## Work order:
Could you filter the records below and keep only the lines with the word "movie"?
══ Supplied records ══
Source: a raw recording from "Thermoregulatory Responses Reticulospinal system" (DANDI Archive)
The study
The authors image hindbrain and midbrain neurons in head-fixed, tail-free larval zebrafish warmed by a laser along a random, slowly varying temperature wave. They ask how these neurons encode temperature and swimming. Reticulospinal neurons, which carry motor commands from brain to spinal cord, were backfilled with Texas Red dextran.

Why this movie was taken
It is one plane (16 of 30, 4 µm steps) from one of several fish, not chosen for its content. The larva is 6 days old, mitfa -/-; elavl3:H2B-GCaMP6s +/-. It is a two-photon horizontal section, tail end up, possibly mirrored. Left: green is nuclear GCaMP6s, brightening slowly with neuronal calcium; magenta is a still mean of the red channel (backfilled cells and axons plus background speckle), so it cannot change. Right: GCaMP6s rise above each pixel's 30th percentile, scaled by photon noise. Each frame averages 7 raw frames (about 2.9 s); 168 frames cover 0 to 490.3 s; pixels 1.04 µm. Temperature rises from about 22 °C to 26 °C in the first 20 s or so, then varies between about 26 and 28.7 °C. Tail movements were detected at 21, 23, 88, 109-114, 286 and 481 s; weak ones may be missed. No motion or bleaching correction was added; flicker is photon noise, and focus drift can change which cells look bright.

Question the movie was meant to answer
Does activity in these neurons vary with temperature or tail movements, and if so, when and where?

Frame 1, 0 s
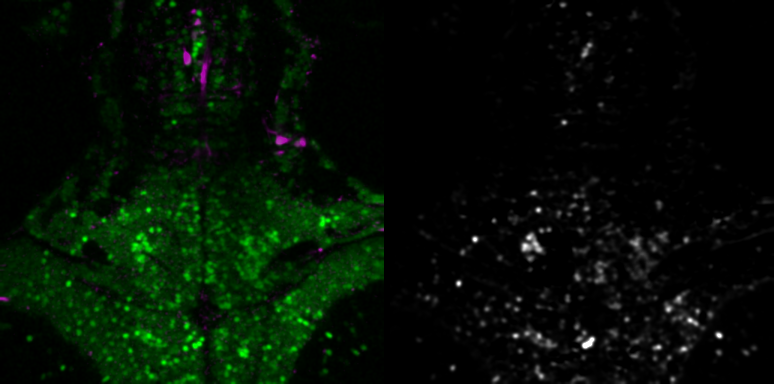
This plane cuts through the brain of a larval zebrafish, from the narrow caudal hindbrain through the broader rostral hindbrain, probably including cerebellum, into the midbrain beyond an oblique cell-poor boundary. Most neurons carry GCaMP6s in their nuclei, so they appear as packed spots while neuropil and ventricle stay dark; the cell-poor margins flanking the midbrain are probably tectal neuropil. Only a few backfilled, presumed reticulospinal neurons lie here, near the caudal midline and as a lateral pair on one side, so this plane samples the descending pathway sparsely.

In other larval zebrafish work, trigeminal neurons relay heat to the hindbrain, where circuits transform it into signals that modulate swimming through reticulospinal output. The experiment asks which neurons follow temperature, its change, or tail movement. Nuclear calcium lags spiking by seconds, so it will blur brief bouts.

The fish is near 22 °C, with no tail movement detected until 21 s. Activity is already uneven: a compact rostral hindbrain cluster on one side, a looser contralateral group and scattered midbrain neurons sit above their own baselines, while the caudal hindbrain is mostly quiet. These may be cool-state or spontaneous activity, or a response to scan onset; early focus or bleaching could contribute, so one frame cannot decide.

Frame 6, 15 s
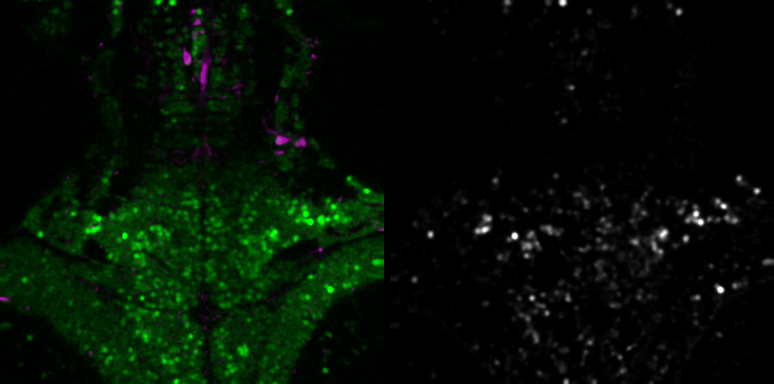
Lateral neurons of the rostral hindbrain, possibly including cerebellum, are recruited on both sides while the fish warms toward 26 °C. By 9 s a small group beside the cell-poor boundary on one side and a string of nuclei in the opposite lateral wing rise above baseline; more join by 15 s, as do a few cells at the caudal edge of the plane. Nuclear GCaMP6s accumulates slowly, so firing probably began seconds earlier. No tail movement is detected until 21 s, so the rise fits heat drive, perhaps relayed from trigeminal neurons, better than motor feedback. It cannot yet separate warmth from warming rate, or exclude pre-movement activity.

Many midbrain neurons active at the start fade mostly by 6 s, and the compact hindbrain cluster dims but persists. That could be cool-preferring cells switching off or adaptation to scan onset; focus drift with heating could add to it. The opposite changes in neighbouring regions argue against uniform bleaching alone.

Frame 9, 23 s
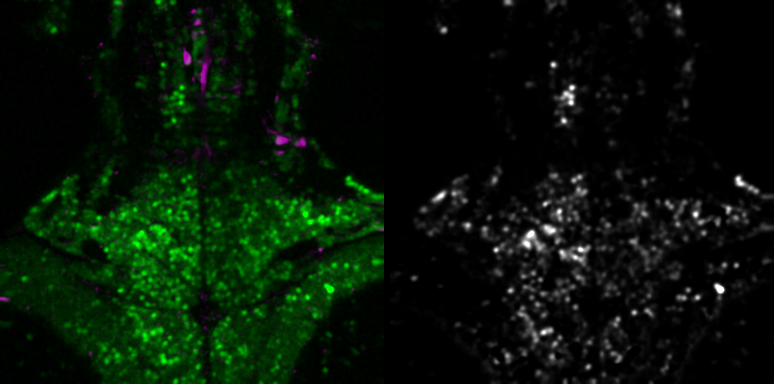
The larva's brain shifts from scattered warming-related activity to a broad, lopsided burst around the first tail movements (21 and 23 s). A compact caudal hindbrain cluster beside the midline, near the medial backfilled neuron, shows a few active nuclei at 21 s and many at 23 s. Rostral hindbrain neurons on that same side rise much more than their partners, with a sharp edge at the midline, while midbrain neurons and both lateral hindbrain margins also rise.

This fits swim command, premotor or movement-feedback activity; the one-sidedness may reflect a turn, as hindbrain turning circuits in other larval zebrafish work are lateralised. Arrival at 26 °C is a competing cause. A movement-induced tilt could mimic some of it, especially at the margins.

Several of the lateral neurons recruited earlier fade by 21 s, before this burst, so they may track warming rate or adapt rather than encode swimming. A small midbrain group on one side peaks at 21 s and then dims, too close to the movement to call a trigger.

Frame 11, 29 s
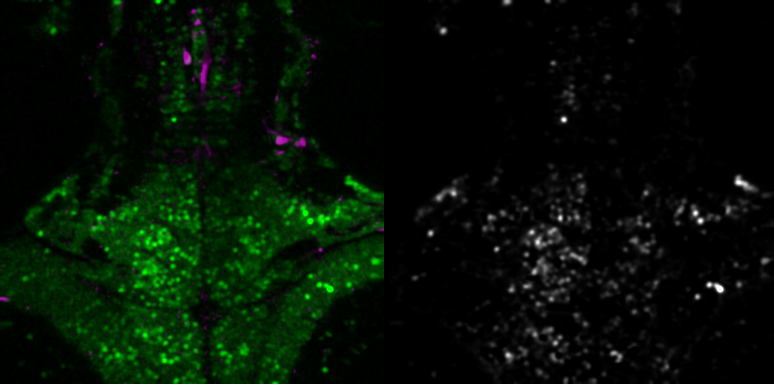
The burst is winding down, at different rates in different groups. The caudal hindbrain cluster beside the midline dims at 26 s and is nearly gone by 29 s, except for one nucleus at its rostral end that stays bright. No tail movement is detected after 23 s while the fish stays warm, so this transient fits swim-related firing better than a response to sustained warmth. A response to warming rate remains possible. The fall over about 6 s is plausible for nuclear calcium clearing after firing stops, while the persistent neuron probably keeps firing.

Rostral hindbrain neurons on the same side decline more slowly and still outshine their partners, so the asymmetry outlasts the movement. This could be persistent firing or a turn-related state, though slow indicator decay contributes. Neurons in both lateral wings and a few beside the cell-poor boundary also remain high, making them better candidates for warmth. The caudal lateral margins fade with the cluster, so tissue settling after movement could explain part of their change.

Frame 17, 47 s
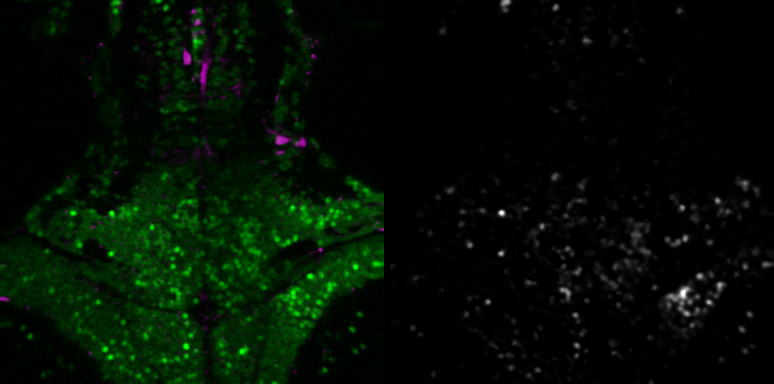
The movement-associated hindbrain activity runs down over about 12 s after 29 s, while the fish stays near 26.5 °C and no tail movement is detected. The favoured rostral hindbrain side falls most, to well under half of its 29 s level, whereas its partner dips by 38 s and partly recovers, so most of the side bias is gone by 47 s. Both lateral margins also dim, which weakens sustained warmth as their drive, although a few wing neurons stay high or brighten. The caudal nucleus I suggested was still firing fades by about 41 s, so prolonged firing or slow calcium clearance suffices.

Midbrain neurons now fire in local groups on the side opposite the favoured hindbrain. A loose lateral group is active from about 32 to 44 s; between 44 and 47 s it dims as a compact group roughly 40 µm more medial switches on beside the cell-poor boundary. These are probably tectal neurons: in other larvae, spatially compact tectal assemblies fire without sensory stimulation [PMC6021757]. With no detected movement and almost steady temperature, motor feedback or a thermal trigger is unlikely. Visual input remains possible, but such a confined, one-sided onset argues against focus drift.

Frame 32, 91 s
═══
## Expected output:
Why this movie was taken
Question the movie was meant to answer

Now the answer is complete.